[Godolphin Complete by Edward Bulwer-Lytton]@TWC D-Link bookGodolphin Complete CHAPTER XVII 10/28
Stately, insolent, and coarse; asked everywhere; insulting all; hated and courted; such was the Duchess of Winstoun, and such, perhaps, have been other duchesses before her. Be it understood that, at that day, Fashion had not risen to the despotism it now enjoys: it took its colouring from Power, not controlled it.
I shall show, indeed, how much of its present condition that Fashion owes to the Heroine of these Memoirs.
The Duchess of Winstoun could not now be that great person she was then: there is a certain good taste in Fashion which repels the mere insolence of flank--which requires persons to be either agreeable, or brilliant, or at least original--which weighs stupid dukes in a righteous balance and finds vulgar duchesses wanting.
But in lack of this new authority this moral sebastocrator between the Sovereign and the dignity hitherto considered next to the Sovereign's--her Grace of Winstoun exercised with impunity the rights of insolence.

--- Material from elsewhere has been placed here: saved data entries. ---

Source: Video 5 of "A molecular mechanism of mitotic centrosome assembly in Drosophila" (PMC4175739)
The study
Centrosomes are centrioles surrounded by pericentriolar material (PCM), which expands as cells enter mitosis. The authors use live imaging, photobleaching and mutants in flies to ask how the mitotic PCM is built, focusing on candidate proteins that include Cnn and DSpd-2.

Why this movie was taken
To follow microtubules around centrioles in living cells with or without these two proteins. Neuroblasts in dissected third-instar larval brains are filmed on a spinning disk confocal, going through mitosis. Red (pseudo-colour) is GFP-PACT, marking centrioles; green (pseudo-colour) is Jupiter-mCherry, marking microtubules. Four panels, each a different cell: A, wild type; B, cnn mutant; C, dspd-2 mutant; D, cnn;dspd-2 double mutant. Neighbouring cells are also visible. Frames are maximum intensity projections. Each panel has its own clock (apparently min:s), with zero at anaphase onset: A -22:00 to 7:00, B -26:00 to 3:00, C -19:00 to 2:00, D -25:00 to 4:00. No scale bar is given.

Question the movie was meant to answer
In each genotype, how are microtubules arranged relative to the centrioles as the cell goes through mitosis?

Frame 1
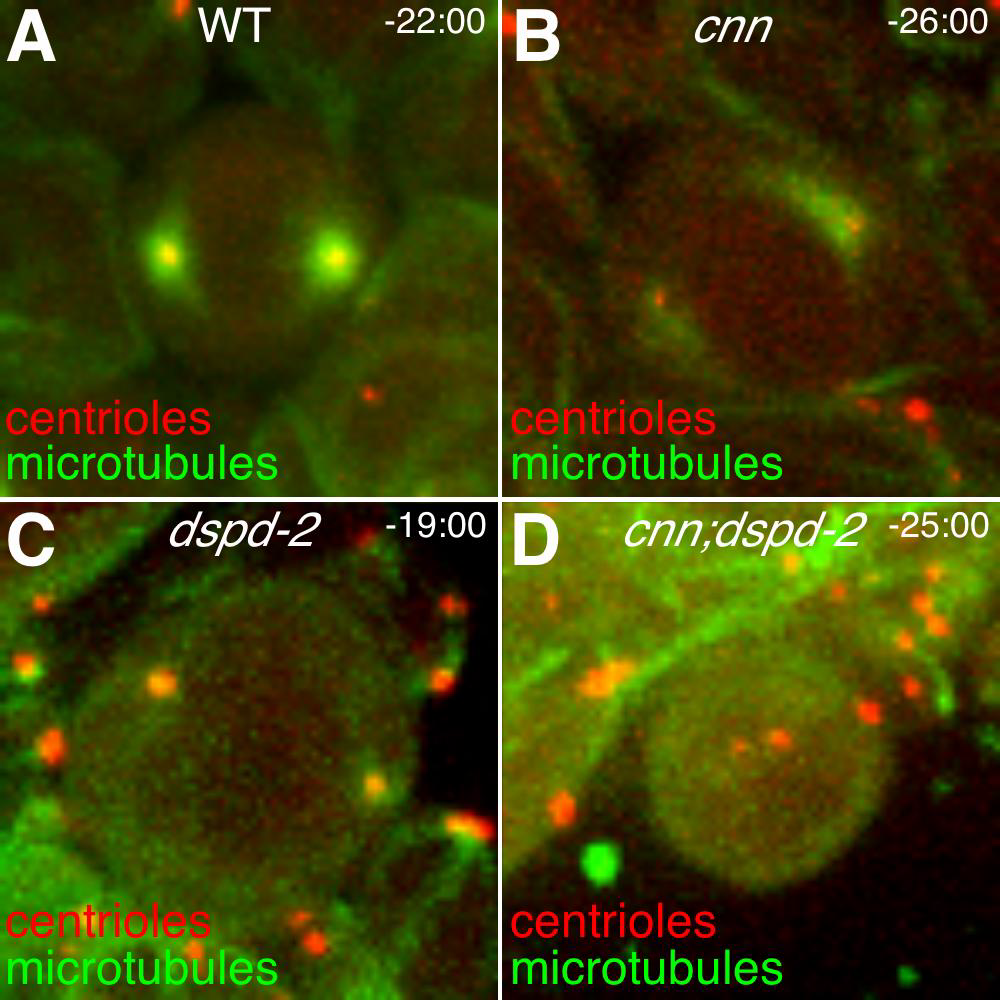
These neural stem cells are preparing to divide, and wild type already has two strong microtubule-organizing centres. A centrosome is a centriole pair wrapped in PCM, which recruits γ-tubulin complexes that nucleate microtubules; as mitosis approaches the PCM grows, and the asters it supports help build the spindle. From other work, DSpd-2 and Cnn are thought to form a scaffold around the mother centriole that holds this PCM. Removing either or both tests whether centrioles can still gather microtubules, marked here by Jupiter.

About 22 min before anaphase, the wild-type centrosomes sit on opposite sides of what is probably the still-intact nucleus, each centriole centred in a dense aster. In the cnn cell, microtubules still gather near both centrioles, but in weaker, lopsided patches with the centriole toward one edge, suggesting that material is made but poorly held. The dspd-2 centrioles are also well apart, yet carry only a small, tight Jupiter signal. In the double mutant, two centriole dots lie near the middle of the cell with no aster above the diffuse cytoplasmic signal; in projection they could be separated in depth. The clocks differ and each genotype is one cell, so mitotic stage may contribute to these differences.

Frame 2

She had taken an especial dislike to Constance:--partly because the few good judges of beauty, who care neither for rank nor report, had very unreservedly placed Miss Vernon beyond the reach of all competition with her daughter; and principally, because the high spirit and keen irony of Constance had given more than once to the duchess's effrontery so cutting and so public a check, that she had felt with astonishment and rage there was one woman in that world--that woman too unmarried--who could retort the rudeness of the Duchess of Winstoun.